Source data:
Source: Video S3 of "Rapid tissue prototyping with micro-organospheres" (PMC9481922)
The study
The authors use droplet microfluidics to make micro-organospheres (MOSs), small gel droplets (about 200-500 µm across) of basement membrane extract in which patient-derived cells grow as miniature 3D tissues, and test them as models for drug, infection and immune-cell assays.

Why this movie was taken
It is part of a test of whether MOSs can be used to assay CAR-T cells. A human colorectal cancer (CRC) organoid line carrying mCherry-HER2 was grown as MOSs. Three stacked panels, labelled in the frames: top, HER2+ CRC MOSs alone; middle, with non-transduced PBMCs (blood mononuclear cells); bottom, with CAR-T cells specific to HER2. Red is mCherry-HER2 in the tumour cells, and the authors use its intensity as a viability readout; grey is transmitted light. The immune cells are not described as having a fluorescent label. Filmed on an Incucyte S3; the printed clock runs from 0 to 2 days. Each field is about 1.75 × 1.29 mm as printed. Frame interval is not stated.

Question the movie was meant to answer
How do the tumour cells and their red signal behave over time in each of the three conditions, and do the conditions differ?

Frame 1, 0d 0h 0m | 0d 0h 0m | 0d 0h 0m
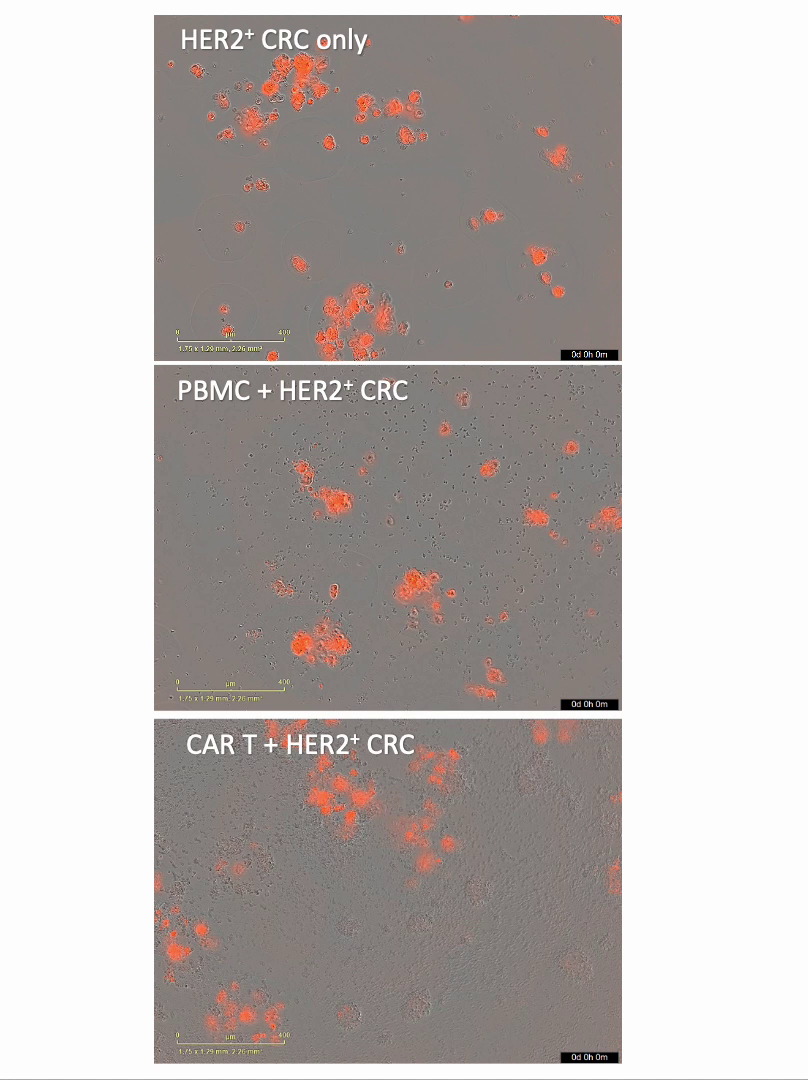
The tumour cells here are colorectal carcinoma growing as small epithelial clusters inside droplets of basement membrane gel, whose faint round outlines show around some clusters in the tumour-only well. They carry mCherry-HER2, so the signal marks both the tumour cells and the antigen the CAR-T cells recognise. A CAR-T cell that binds HER2 should be activated without needing peptide on MHC; in other systems it then releases perforin and granzymes, secretes cytokines and divides. To kill here, it must first reach its target through or around the gel. The PBMCs lack the receptor, so they control for the presence of immune cells, apart from any alloreactivity.

At time zero tumour clusters in all three wells are mCherry-positive, most of them compact and lobed, so the reporter gives no sign yet of widespread loss. Small unlabelled cells, presumably PBMCs, lie scattered and mostly single between the tumour clusters. The CAR-T well holds a much denser carpet of small cells plus rounded, granular, mCherry-poor aggregates, probably T cells already clumped from their expansion culture, though dim tumour material is possible. Its tumour clusters look softer, which may be focus rather than damage. Because immune-cell density and tumour load differ at the start, each well is best compared with its own beginning.

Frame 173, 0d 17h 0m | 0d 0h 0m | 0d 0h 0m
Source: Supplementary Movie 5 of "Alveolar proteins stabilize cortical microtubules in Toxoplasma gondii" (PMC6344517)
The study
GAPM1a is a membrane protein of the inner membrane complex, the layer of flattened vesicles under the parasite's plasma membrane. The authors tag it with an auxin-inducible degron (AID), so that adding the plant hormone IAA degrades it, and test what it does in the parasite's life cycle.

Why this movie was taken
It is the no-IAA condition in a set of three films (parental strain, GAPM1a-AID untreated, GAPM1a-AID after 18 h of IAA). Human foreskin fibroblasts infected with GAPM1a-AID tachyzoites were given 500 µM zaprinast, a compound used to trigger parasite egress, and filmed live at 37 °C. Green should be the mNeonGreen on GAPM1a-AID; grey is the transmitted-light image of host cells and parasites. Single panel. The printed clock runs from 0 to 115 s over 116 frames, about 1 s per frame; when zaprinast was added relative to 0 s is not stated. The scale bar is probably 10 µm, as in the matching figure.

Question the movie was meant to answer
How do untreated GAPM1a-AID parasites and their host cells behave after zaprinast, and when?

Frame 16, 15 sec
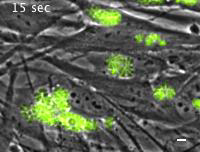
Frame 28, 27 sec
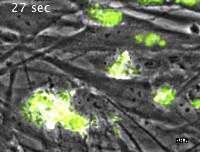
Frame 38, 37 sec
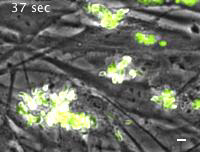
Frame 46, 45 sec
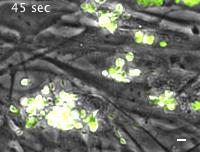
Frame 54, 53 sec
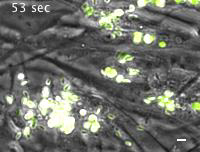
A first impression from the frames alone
Refractility and dispersal separate in both directions within one film. Seen: the first cluster loosens from 7 s and its parasites scatter mainly as dim, thin-outlined ovals, with only an occasional bright spot (about 29 s). The two larger lobes of the three-part group become very bright at 38-45 s but stay rounded and crowded to the end. That resembles the brightening without dispersal described for the IAA-treated companion, although GAPM1a-mNeonGreen is present here. Inference: the optical change, probably permeabilisation-linked, and motility may be parallel outputs with separate thresholds. Parasite thickness, overlap or focus could also explain the contrast.

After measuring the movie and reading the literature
Bright and scattered parasites do not clearly separate
One small group of parasites scatters looking dim while another stays bunched and bright, but the dim ones look like other lone parasites at first, the bunched ones do move, and this film cannot show that brightening and movement come apart.

What cannot be tested comes first: the film has no permeability marker, calcium reporter or depth, and bright parasites are clipped white. Refractility is only a possible stand-in for membrane breach.

The reader proposed that brightening and movement separate in both directions: a small cluster scatters while dim, and two lobes of another group brighten without scattering. The appearance is partly real. The cluster loosens at 7-8 s and becomes thin ovals. Of four I could follow, two stay dim to the end, one brightens slowly and one is bright from about 49 s and moves away. The lobes reach half-maximal brightness at 43-48 s and end compact.

The inference is not supported. At 30-60 s the cluster's ovals are as bright as lone parasites elsewhere at three thresholds (4-7 tracks against 22-24 and 5-15). The lobes shift from 26-29 s, a parasite protrudes, and others arrive. Pattern change and brightening begin within 4 s of each other in five of five vacuoles.

Several results go against me. Late tracks in the cluster area are dimmer at two of three thresholds, and my earlier late comparison was contaminated by bright newcomers from the large complex. Spread, as opposed to first rearrangement, lags brightness by 6 s or more in four of five vacuoles. Lag correlation puts the lobes near the parental mass until 95 s (0.75-0.76 against 0.77-0.79), but they quieten to 0.86 afterwards, and the untreated right vacuole scores almost as still as one IAA vacuole. That measure is therefore weak. A green-pattern lead of movement over brightness had no valid control and is left open.

The likeliest account, about 75%, is ordinary egress with staggered starts seen through overlap, focus and clipping, perhaps with confinement in a narrow host cell. Some dim ovals may have entered neighbouring cells; the paper says these parasites invaded adjacent cells, but entry is not resolved here. All causes are inference from one cluster and one group.

Fig. 3d shows this field without discussing either group, and the paper itself reports lysis without motility after IAA. The nearest other paper, PMC5473411, counts lysed vacuoles with 'no movement' in mic2 knockouts; immobilised wild-type parasites also permeabilise. What is left is an unreplicated contrast, absent from both companion films, and not worth pursuing without a soluble vacuole marker and z-stacks.

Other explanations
1. Permeabilisation and motility with separate thresholds, seen here (about 8%). For: 2 of 4 dim ovals; compact lobes; separability known in mutants or with drugs. Against: close onsets in 5 of 5 vacuoles, moving lobes. Refractility is not a permeability measure, so this film cannot test it.
2. Dim ovals have entered neighbouring cells, where they would look less refractile (about 12%, for the first-cluster half). For: two are nearly still from about 60 s; the paper says these parasites invaded adjacent cells. Against: no entry is resolved at this pixel size.
3. Lobes express less GAPM1a (about 2%). Against: starting green in the group is 104, v 89, 82, 98, 125 in the four others; display-scaled values, n = 1 group.
4. Focus or drift alone (about 3%). Drift is below 1 px, though the lobes look blurred.
Host confinement or an intact vacuole membrane could contribute to the best explanation; no marker tests it.

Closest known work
Nearest, opened: PMC5473411 (passages) scores induced egress of mic2 knockouts as intact vacuole, lysed with 'no movement', or movement out. Same: lysis without dispersal is a counted outcome. Differs: fixed assay, mutant.
- PMC6344517 (source, opened): IAA parasites lyse host cells without moving; needs GAPM1a loss.
- PMC4223073 (opened passages): cytochalasin-immobilised wild type still permeabilises host cells, PLP1-dependent.
- PMC6294395 (opened passages): PLP1 mutants secrete but fail to permeabilise when immobilised; trapped in spheres.
- PMC9113570 (opened passages): in plp1 knockouts motility starts well before egress; the converse direction.
- PMC6372287, PMC5375643 (opened passages): actin background.
Left as new: only an unreplicated, unexplained contrast between one cluster and one group in one untreated film.

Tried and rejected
- Whole-box green correlation put pattern change 3-8 s before brightness in several vacuoles. Not used for order. The matched luminance measure run afterwards 'changes' at 8-11 s in every box, including empty background and IAA vacuoles, so that one is uninformative. No green control exists in the IAA film, so a true small lead of movement is not excluded.
- Late isolate brightness per detection: contaminated by newcomers, withdrawn as support.
- Bright area as dispersal in the three-part group: contaminated by arrivals.
- Lag-10 correlation as a motility score: does not separate the untreated right vacuole from the second IAA vacuole, so used only as weak evidence.
- Fig. 3d timing match is by eye only.

### Problem to work on
If a line in the entries contains the word "zaprinast", copy that line out.

### Written reply
It is the no-IAA condition in a set of three films (parental strain, GAPM1a-AID untreated, GAPM1a-AID after 18 h of IAA). Human foreskin fibroblasts infected with GAPM1a-AID tachyzoites were given 500 µM zaprinast, a compound used to trigger parasite egress, and filmed live at 37 °C. Green should be the mNeonGreen on GAPM1a-AID; grey is the transmitted-light image of host cells and parasites. Single panel. The printed clock runs from 0 to 115 s over 116 frames, about 1 s per frame; when zaprinast was added relative to 0 s is not stated. The scale bar is probably 10 µm, as in the matching figure.
How do untreated GAPM1a-AID parasites and their host cells behave after zaprinast, and when?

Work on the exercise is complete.